**TASK TO CARRY OUT**
Copy out each line below that has the word "stromal" in it.

**RECORDS FOR THIS EXERCISE**
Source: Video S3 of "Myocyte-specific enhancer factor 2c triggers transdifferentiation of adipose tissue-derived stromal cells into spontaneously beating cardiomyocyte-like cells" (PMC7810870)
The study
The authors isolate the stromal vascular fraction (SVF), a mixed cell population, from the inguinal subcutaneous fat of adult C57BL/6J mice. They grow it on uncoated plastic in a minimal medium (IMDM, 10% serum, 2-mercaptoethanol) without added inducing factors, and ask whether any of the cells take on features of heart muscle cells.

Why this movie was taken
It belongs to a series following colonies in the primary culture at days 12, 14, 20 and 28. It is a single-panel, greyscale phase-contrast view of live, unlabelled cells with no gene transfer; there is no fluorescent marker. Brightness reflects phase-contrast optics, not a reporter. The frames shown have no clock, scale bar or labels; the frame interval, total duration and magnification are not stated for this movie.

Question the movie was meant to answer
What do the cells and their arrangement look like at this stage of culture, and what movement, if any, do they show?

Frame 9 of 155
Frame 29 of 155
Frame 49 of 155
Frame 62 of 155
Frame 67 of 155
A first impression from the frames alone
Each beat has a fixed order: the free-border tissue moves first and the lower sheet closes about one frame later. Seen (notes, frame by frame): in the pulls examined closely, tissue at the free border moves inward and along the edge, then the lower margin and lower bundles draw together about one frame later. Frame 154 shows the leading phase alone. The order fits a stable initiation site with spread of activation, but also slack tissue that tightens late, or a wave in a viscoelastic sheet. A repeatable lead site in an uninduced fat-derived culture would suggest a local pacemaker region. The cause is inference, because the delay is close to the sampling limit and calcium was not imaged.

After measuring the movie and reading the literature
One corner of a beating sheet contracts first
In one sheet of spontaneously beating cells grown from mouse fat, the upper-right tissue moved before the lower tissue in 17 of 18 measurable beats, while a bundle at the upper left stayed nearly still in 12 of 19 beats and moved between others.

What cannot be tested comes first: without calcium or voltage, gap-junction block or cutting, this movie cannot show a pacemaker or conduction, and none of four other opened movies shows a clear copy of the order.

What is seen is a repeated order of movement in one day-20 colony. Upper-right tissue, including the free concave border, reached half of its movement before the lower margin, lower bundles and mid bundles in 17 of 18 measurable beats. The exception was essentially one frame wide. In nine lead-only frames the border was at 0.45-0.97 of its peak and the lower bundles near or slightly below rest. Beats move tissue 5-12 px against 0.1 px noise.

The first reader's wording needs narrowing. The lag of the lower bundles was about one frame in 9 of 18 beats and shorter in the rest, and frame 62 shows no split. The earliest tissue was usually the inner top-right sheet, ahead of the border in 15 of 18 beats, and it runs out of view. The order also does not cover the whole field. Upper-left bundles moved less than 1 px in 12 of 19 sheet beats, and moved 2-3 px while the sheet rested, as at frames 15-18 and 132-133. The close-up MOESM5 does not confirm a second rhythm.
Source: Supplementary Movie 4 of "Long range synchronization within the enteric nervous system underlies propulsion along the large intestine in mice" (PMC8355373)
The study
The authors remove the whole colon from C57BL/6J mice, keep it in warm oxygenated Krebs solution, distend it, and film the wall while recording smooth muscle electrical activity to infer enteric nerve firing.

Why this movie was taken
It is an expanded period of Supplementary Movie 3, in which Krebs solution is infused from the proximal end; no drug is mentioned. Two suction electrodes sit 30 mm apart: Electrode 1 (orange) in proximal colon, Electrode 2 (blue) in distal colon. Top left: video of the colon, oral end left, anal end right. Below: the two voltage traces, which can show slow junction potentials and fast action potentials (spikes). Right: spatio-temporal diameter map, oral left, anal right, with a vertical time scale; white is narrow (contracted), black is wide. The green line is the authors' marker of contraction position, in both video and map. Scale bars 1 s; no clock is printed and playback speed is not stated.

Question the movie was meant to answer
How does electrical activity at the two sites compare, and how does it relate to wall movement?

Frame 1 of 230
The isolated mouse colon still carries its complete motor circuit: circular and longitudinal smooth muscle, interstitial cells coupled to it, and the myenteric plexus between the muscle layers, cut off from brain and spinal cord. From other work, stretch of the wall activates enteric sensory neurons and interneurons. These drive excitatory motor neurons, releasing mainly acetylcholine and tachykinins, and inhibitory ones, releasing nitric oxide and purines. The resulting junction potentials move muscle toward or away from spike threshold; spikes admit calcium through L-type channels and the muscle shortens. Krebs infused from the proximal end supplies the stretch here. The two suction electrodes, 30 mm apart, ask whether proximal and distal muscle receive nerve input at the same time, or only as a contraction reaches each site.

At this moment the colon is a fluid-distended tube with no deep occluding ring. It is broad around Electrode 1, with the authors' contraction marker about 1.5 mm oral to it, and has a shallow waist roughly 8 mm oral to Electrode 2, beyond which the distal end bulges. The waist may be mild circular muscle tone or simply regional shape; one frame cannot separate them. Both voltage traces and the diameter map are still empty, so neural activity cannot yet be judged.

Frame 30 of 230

**EXERCISE RESPONSE**
Source: Video S3 of "Myocyte-specific enhancer factor 2c triggers transdifferentiation of adipose tissue-derived stromal cells into spontaneously beating cardiomyocyte-like cells" (PMC7810870)
The authors isolate the stromal vascular fraction (SVF), a mixed cell population, from the inguinal subcutaneous fat of adult C57BL/6J mice. They grow it on uncoated plastic in a minimal medium (IMDM, 10% serum, 2-mercaptoethanol) without added inducing factors, and ask whether any of the cells take on features of heart muscle cells.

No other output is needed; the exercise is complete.